• **TASK GOAL**
Lines of the data that contain the word "strongly" are the ones to copy.

== RECORDS FOR PROCESSING

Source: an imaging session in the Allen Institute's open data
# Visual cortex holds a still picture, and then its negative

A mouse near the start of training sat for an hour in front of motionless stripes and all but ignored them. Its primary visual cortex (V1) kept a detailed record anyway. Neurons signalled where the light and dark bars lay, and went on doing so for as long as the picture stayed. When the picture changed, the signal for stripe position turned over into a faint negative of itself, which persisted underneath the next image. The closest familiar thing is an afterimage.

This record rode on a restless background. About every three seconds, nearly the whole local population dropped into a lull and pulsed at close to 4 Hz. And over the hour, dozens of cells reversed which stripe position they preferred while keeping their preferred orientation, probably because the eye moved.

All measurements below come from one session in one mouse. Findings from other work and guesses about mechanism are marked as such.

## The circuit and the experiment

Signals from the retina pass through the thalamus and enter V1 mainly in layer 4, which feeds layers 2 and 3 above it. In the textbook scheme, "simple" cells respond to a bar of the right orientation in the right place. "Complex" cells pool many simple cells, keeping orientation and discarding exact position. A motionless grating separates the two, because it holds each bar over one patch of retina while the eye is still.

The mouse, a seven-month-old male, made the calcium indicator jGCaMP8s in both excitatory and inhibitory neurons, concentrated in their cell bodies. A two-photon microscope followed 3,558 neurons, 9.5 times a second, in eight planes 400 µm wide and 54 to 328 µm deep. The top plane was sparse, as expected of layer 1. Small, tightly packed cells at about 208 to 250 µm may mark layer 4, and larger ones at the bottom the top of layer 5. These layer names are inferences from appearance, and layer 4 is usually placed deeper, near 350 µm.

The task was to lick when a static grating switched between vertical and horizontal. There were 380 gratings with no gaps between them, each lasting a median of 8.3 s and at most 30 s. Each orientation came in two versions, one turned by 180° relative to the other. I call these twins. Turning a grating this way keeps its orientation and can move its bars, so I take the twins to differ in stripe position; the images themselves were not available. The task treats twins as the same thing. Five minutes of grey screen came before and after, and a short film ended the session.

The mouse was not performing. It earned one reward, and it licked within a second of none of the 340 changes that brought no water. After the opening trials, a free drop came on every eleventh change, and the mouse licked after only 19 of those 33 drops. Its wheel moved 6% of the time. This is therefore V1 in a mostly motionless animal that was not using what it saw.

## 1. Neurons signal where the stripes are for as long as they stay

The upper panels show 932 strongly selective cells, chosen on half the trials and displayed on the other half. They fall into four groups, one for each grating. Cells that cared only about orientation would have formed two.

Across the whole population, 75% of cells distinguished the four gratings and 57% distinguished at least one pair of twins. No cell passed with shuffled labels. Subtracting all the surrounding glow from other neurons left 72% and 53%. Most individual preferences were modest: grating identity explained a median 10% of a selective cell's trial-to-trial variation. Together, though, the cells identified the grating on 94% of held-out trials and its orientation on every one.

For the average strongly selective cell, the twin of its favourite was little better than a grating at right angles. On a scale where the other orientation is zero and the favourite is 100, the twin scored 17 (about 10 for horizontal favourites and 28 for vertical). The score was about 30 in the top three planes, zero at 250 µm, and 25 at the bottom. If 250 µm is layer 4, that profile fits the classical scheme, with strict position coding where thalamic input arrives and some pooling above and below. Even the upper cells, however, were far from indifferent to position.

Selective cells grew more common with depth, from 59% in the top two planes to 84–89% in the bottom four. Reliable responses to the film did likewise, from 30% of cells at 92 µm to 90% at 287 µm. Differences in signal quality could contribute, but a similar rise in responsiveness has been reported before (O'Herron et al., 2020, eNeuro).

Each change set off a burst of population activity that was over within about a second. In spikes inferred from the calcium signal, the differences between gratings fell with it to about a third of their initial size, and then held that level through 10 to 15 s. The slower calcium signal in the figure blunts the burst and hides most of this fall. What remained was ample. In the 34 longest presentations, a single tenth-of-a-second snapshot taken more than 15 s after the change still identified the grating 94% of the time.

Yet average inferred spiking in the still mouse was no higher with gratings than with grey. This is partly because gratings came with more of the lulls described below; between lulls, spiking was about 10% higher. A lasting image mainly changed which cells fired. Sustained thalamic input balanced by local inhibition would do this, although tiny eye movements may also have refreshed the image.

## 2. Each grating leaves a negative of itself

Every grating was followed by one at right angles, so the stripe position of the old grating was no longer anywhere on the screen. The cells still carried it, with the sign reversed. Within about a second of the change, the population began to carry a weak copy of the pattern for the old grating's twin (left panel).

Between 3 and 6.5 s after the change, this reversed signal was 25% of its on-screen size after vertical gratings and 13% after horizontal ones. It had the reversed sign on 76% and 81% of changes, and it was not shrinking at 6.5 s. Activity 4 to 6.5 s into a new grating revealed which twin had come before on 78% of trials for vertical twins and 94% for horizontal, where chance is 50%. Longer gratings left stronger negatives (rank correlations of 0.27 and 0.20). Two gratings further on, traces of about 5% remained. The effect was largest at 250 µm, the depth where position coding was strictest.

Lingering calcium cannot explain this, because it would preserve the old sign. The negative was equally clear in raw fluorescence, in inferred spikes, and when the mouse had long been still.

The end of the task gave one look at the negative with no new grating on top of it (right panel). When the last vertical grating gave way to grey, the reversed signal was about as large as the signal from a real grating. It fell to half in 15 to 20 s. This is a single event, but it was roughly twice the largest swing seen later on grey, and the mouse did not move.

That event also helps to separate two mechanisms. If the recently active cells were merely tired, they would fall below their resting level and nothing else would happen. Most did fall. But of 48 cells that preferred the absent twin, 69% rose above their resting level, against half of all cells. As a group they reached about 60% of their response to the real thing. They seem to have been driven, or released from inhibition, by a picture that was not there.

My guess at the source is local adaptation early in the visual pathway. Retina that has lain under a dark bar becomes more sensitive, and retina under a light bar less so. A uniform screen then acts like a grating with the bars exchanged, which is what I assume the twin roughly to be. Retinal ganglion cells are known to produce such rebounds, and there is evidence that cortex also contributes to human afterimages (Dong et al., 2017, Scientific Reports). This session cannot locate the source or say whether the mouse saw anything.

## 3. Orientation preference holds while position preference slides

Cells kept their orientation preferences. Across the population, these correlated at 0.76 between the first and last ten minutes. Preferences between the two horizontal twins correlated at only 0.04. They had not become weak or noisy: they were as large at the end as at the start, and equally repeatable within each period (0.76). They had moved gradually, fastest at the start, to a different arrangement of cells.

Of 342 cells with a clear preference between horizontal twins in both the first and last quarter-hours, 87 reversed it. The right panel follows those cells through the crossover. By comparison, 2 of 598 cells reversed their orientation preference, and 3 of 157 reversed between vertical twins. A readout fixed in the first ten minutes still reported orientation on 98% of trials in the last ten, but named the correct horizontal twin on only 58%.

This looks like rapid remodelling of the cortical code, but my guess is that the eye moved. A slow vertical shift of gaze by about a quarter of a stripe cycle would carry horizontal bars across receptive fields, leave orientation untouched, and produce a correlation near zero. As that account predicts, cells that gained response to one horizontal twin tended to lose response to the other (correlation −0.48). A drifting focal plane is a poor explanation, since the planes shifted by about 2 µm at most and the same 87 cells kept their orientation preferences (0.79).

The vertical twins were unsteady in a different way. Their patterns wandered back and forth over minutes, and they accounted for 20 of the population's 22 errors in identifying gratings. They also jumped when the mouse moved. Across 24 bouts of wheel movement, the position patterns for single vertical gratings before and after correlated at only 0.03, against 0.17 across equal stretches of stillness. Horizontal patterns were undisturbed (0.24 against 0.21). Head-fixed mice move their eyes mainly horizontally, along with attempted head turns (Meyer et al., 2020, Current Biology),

====

• **EXERCISE ANSWER**
The upper panels show 932 strongly selective cells, chosen on half the trials and displayed on the other half. They fall into four groups, one for each grating. Cells that cared only about orientation would have formed two.
For the average strongly selective cell, the twin of its favourite was little better than a grating at right angles. On a scale where the other orientation is zero and the favourite is 100, the twin scored 17 (about 10 for horizontal favourites and 28 for vertical). The score was about 30 in the top three planes, zero at 250 µm, and 25 at the bottom. If 250 µm is layer 4, that profile fits the classical scheme, with strict position coding where thalamic input arrives and some pooling above and below. Even the upper cells, however, were far from indifferent to position.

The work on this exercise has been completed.